[Exercise prompt]
Whatever appears in the records, retype it exactly, except for the pictures.

#####

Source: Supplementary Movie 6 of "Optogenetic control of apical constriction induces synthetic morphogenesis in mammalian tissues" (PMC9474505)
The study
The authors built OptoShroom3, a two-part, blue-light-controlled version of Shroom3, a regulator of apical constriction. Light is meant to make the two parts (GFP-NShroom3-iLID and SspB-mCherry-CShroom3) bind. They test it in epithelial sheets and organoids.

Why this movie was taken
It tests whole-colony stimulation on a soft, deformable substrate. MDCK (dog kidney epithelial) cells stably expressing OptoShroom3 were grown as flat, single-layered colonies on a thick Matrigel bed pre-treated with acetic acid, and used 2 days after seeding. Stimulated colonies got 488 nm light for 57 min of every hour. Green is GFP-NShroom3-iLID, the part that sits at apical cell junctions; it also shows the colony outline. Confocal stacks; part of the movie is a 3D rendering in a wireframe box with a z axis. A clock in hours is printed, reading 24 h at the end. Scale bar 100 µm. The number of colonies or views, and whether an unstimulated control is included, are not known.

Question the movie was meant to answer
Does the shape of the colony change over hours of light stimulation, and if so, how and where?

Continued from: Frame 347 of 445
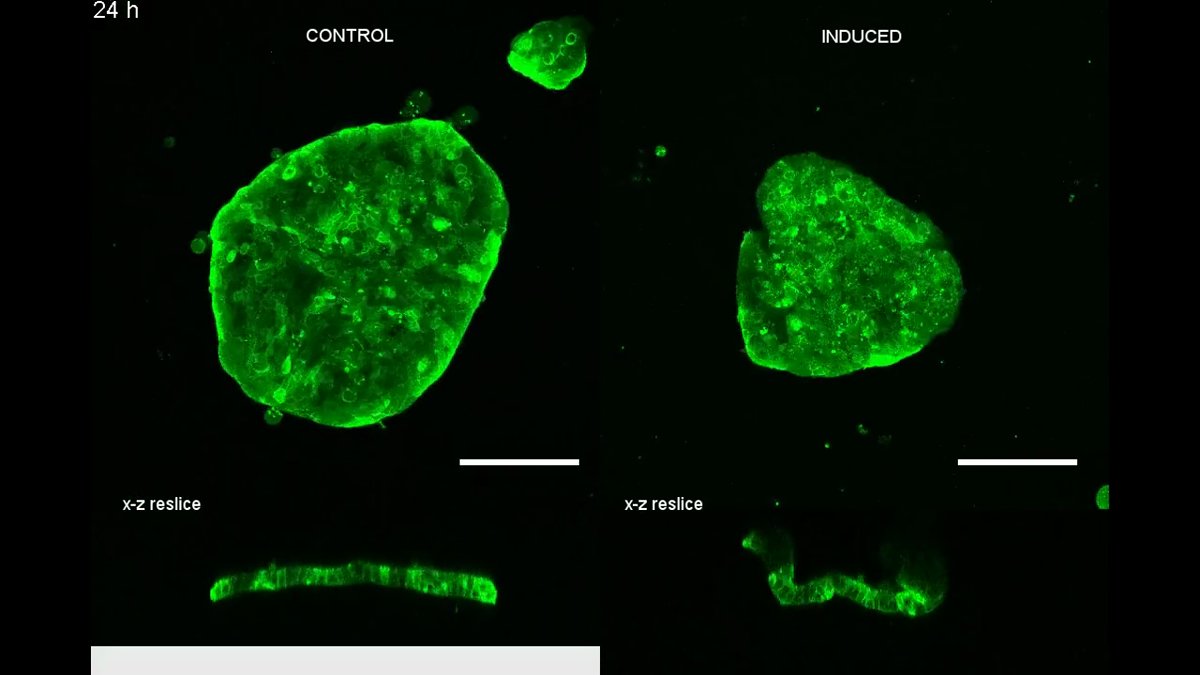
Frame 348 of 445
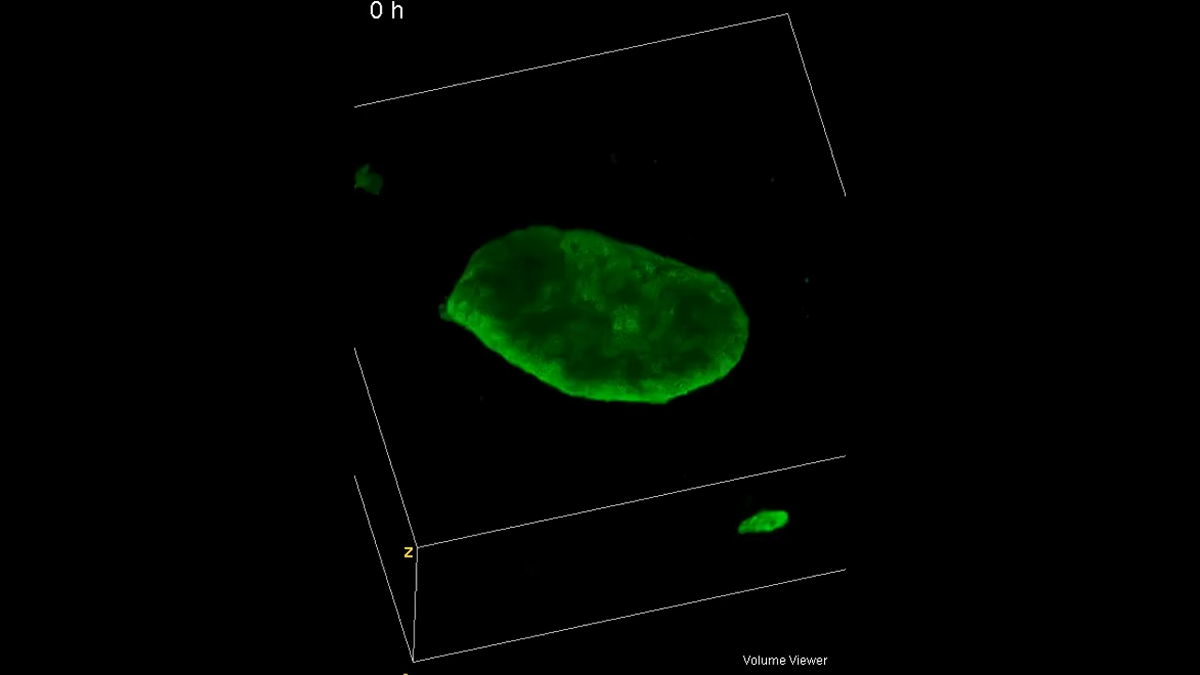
The colony starts again as an unfolded sheet: the clock is at 0 h, and a tilted 3D rendering replaces the paired views, so nothing has relaxed. At this stage its cells form one continuous, gently convex plate with no groove, notch or raised wall anywhere along the margin. The near edge shows as a bright band that seems to slope away from the plate, which could be the drooping rim seen in section. Its GFP signal probably reflects border cells viewed through their sides, rather than extra NShroom3 recruitment.

This view matters because a single section can miss how a bend runs around the margin. If apical tension overcomes the resistance of the gel and basal adhesion, the whole rim should rise around a floor, and walls should become visible in depth. The colony is unlabelled, and at this tilt its outline fits neither of the two paired colonies clearly, so only its behaviour can suggest whether it was stimulated. Nor is it marked whether the apical or basal face is toward us. Two small neighbouring clusters lie near the edges of the imaged volume, so they are poor references for movement.

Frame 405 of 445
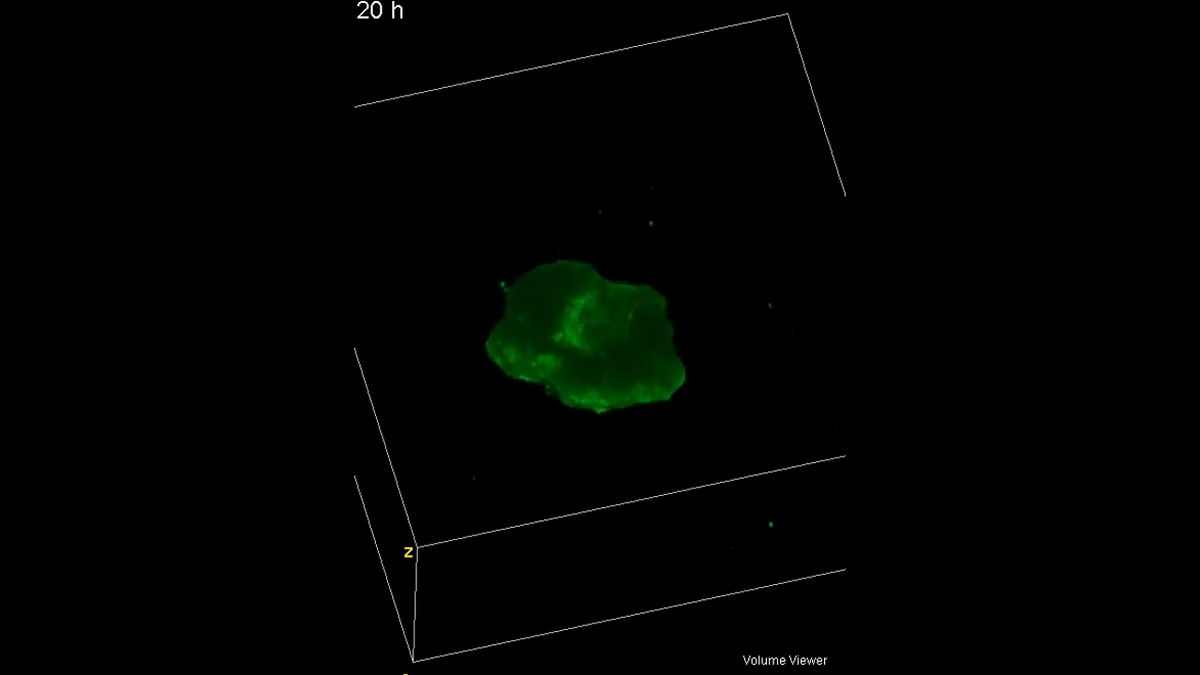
The rendered colony turns from a gently convex plate into a lobed, shrunken sheet, and the rendering suggests it bends around much of its margin. Its projected outline loses over 40% by 20 h, several times the loss seen in the unstimulated control, so it is almost certainly a stimulated colony. Whether it is the one in the paired views stays open: a notch and small flap do form by 12–14 h, but I cannot match them to particular places on that colony. The clock resets once, so this is a second pass and not recovery.

Most of the long-axis shortening, about 30%, occurs by 14 h. The outline's area barely falls in the first 6 h, because the short axis grows as the long one shortens. From 14 to 20 h the span falls little further, but several bulges separated by indentations replace the smooth edge, as expected if lifting walls must pleat surplus margin.

The continuous GFP-NShroom3-iLID band along the near rim breaks into patches after 14 h, while a bright patch persists near the middle. Probably the rim has rotated relative to the view; the stimulated colony's flat projections keep their brightness over these hours, which makes bleaching a less likely cause.

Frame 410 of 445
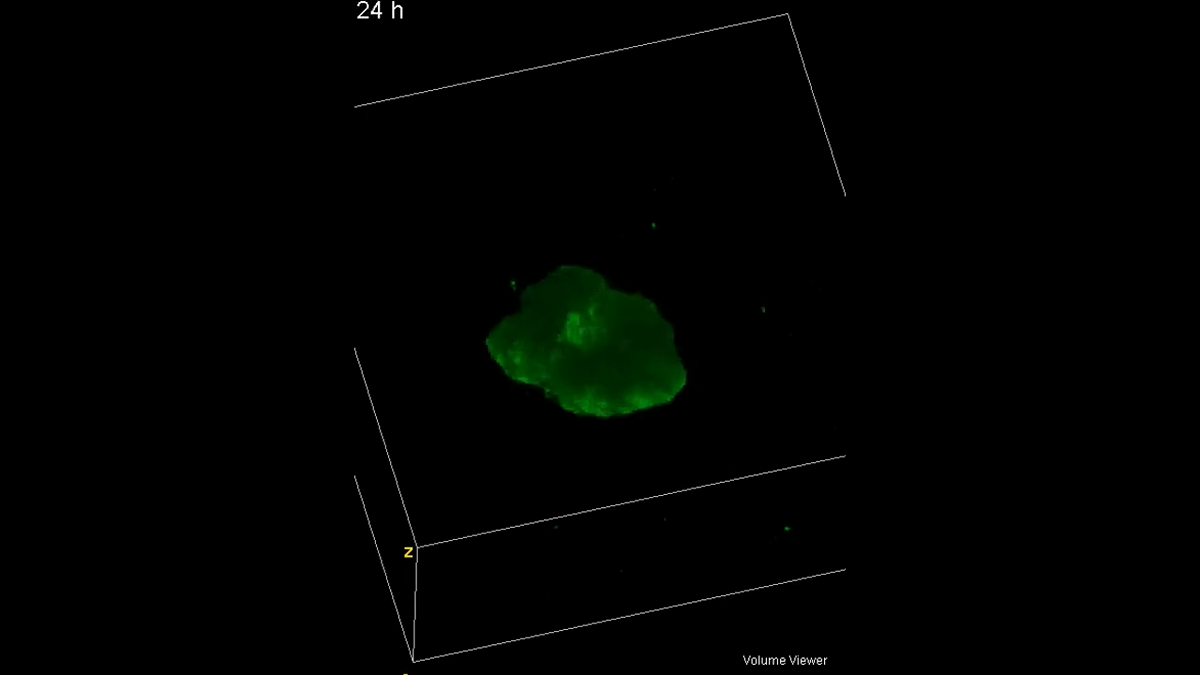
The stimulated colony spends its last four hours deepening existing folds rather than contracting as a whole. Its long span barely changes between 20 and 24 h and its outline loses only about 6%, but the far lobe narrows and the indentation separating it from the pointed lobe sharpens, while the shoulder on its other side rounds off. These changes continue in the same direction through 22 h. Sustained apical tension probably still bends the margin, with surplus edge gathered into pleats as the walls rise, while crowded cells and the joined sheet resist further in-plane shrinkage.

The central GFP-NShroom3-iLID patch shrinks from an elongated streak to a compact spot, encircled by dimmer tissue. It may mark part of the floor, increasingly hidden or shaded by the surrounding folds, but the rendering does not show which face we see; a fall in NShroom3 there is possible but not shown. A steady span in this tilted view does not contradict the narrowing section seen earlier, because raised walls can still add to the outline and the two views may cut different axes, or even different colonies.

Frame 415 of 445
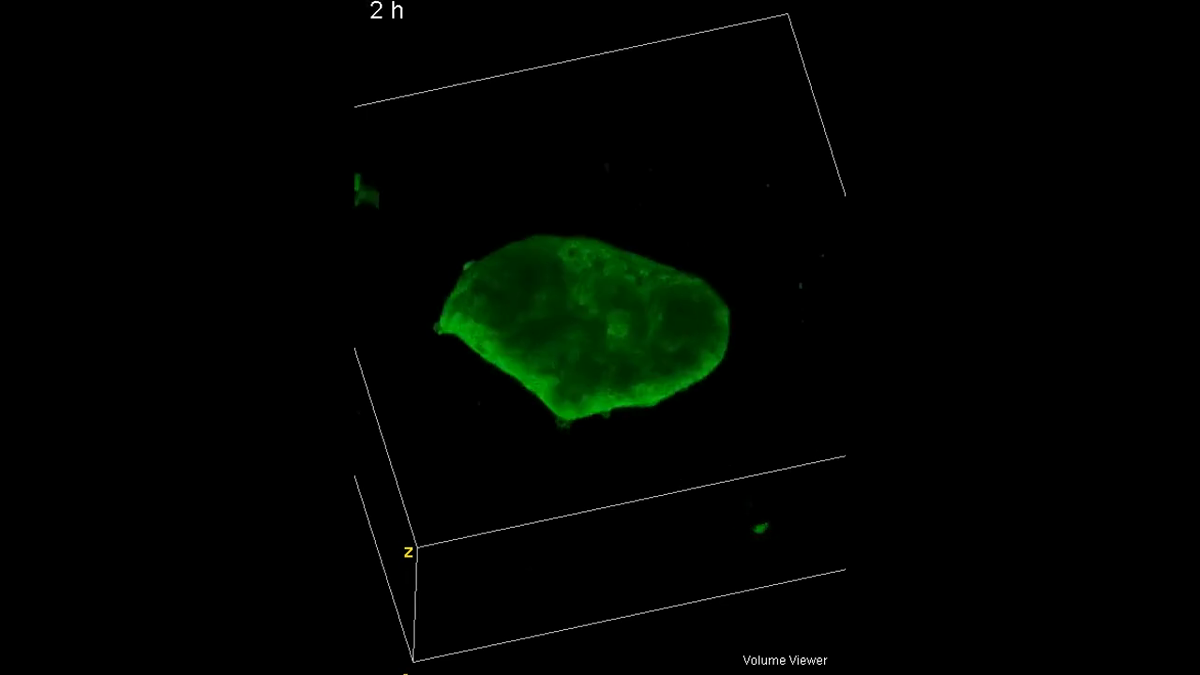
The stimulated colony has not unfolded. The clock returns to 0 h for another replay, now at 2 h, and the margin changes shape before any rim visibly lifts. The long span shortens by only about 5% while the short span grows by about 8%, so the projected outline hardly loses area. The smooth near edge becomes angular: straighter stretches meet at a new corner that juts outward, with small cells or blebs at its tip. Contracting tissue may retract between points where border cells still grip the Matrigel, with the corner as one such anchor. A local change of height would also make it project in this tilted view, and active spreading is possible.

This first step need not be a response to sustained light. In the paired views the unstimulated control lost about as much area in its first 2 h as the induced colony, so early settling or brief activation during imaging is a sufficient explanation.

The near rim keeps its continuous GFP-NShroom3-iLID band and no wall rises. A small bright central patch is already present at 0 and 2 h, so brighter cells in the interior need not mean folding.

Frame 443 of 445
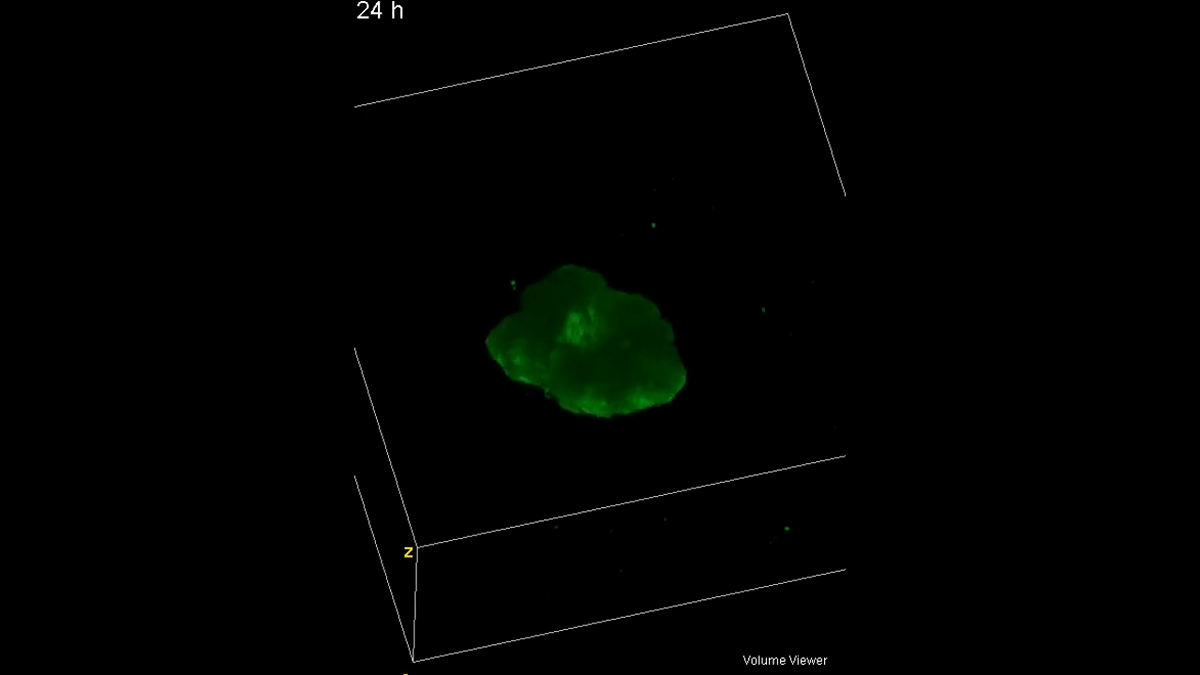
The stimulated colony first rounds up and only then folds into lobes. Its long span falls by about a third between 2 and 16 h and then barely changes. Its short span grows by roughly a tenth until 6–8 h before shrinking, so early tension pulls in the pointed end more than it shrinks the sheet evenly, although in this tilted view a rim changing height could also lengthen the short span.

The corner I suggested was an anchor persists through 8 h, blunts by 12 h and is gone by 16 h. The side flap and notch form by 10–12 h, and the near rim's GFP-NShroom3-iLID band breaks up between about 14 and 18 h. That timing fits resistance at the margin giving way so the rim can turn. Border cells could release the Matrigel, or the gel could yield and come up with them, as it does in the same authors' recording on bead-labelled Matrigel (Supplementary Movie 7). Neither adhesion nor gel is labelled here.

Folds remain mobile: the side notch becomes shallow by 24 h while lobes elsewhere sharpen, so tension probably redistributes along the joined margin. The 24 h bright spot arises mainly from a broader streak seen at 16–20 h, not from the small patch present at the start.

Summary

#####

[Response below]
Source: Supplementary Movie 6 of "Optogenetic control of apical constriction induces synthetic morphogenesis in mammalian tissues" (PMC9474505)
The study
The authors built OptoShroom3, a two-part, blue-light-controlled version of Shroom3, a regulator of apical constriction. Light is meant to make the two parts (GFP-NShroom3-iLID and SspB-mCherry-CShroom3) bind. They test it in epithelial sheets and organoids.

Why this movie was taken
It tests whole-colony stimulation on a soft, deformable substrate. MDCK (dog kidney epithelial) cells stably expressing OptoShroom3 were grown as flat, single-layered colonies on a thick Matrigel bed pre-treated with acetic acid, and used 2 days after seeding. Stimulated colonies got 488 nm light for 57 min of every hour. Green is GFP-NShroom3-iLID, the part that sits at apical cell junctions; it also shows the colony outline. Confocal stacks; part of the movie is a 3D rendering in a wireframe box with a z axis. A clock in hours is printed, reading 24 h at the end. Scale bar 100 µm. The number of colonies or views, and whether an unstimulated control is included, are not known.

Question the movie was meant to answer
Does the shape of the colony change over hours of light stimulation, and if so, how and where?

Continued from: Frame 347 of 445
Frame 348 of 445
The colony starts again as an unfolded sheet: the clock is at 0 h, and a tilted 3D rendering replaces the paired views, so nothing has relaxed. At this stage its cells form one continuous, gently convex plate with no groove, notch or raised wall anywhere along the margin. The near edge shows as a bright band that seems to slope away from the plate, which could be the drooping rim seen in section. Its GFP signal probably reflects border cells viewed through their sides, rather than extra NShroom3 recruitment.

This view matters because a single section can miss how a bend runs around the margin. If apical tension overcomes the resistance of the gel and basal adhesion, the whole rim should rise around a floor, and walls should become visible in depth. The colony is unlabelled, and at this tilt its outline fits neither of the two paired colonies clearly, so only its behaviour can suggest whether it was stimulated. Nor is it marked whether the apical or basal face is toward us. Two small neighbouring clusters lie near the edges of the imaged volume, so they are poor references for movement.

Frame 405 of 445
The rendered colony turns from a gently convex plate into a lobed, shrunken sheet, and the rendering suggests it bends around much of its margin. Its projected outline loses over 40% by 20 h, several times the loss seen in the unstimulated control, so it is almost certainly a stimulated colony. Whether it is the one in the paired views stays open: a notch and small flap do form by 12–14 h, but I cannot match them to particular places on that colony. The clock resets once, so this is a second pass and not recovery.

Most of the long-axis shortening, about 30%, occurs by 14 h. The outline's area barely falls in the first 6 h, because the short axis grows as the long one shortens. From 14 to 20 h the span falls little further, but several bulges separated by indentations replace the smooth edge, as expected if lifting walls must pleat surplus margin.

The continuous GFP-NShroom3-iLID band along the near rim breaks into patches after 14 h, while a bright patch persists near the middle. Probably the rim has rotated relative to the view; the stimulated colony's flat projections keep their brightness over these hours, which makes bleaching a less likely cause.

Frame 410 of 445
The stimulated colony spends its last four hours deepening existing folds rather than contracting as a whole. Its long span barely changes between 20 and 24 h and its outline loses only about 6%, but the far lobe narrows and the indentation separating it from the pointed lobe sharpens, while the shoulder on its other side rounds off. These changes continue in the same direction through 22 h. Sustained apical tension probably still bends the margin, with surplus edge gathered into pleats as the walls rise, while crowded cells and the joined sheet resist further in-plane shrinkage.

The central GFP-NShroom3-iLID patch shrinks from an elongated streak to a compact spot, encircled by dimmer tissue. It may mark part of the floor, increasingly hidden or shaded by the surrounding folds, but the rendering does not show which face we see; a fall in NShroom3 there is possible but not shown. A steady span in this tilted view does not contradict the narrowing section seen earlier, because raised walls can still add to the outline and the two views may cut different axes, or even different colonies.

Frame 415 of 445
The stimulated colony has not unfolded. The clock returns to 0 h for another replay, now at 2 h, and the margin changes shape before any rim visibly lifts. The long span shortens by only about 5% while the short span grows by about 8%, so the projected outline hardly loses area. The smooth near edge becomes angular: straighter stretches meet at a new corner that juts outward, with small cells or blebs at its tip. Contracting tissue may retract between points where border cells still grip the Matrigel, with the corner as one such anchor. A local change of height would also make it project in this tilted view, and active spreading is possible.

This first step need not be a response to sustained light. In the paired views the unstimulated control lost about as much area in its first 2 h as the induced colony, so early settling or brief activation during imaging is a sufficient explanation.

The near rim keeps its continuous GFP-NShroom3-iLID band and no wall rises. A small bright central patch is already present at 0 and 2 h, so brighter cells in the interior need not mean folding.

Frame 443 of 445
The stimulated colony first rounds up and only then folds into lobes. Its long span falls by about a third between 2 and 16 h and then barely changes. Its short span grows by roughly a tenth until 6–8 h before shrinking, so early tension pulls in the pointed end more than it shrinks the sheet evenly, although in this tilted view a rim changing height could also lengthen the short span.

The corner I suggested was an anchor persists through 8 h, blunts by 12 h and is gone by 16 h. The side flap and notch form by 10–12 h, and the near rim's GFP-NShroom3-iLID band breaks up between about 14 and 18 h. That timing fits resistance at the margin giving way so the rim can turn. Border cells could release the Matrigel, or the gel could yield and come up with them, as it does in the same authors' recording on bead-labelled Matrigel (Supplementary Movie 7). Neither adhesion nor gel is labelled here.

Folds remain mobile: the side notch becomes shallow by 24 h while lobes elsewhere sharpen, so tension probably redistributes along the joined margin. The 24 h bright spot arises mainly from a broader streak seen at 16–20 h, not from the small patch present at the start.

Summary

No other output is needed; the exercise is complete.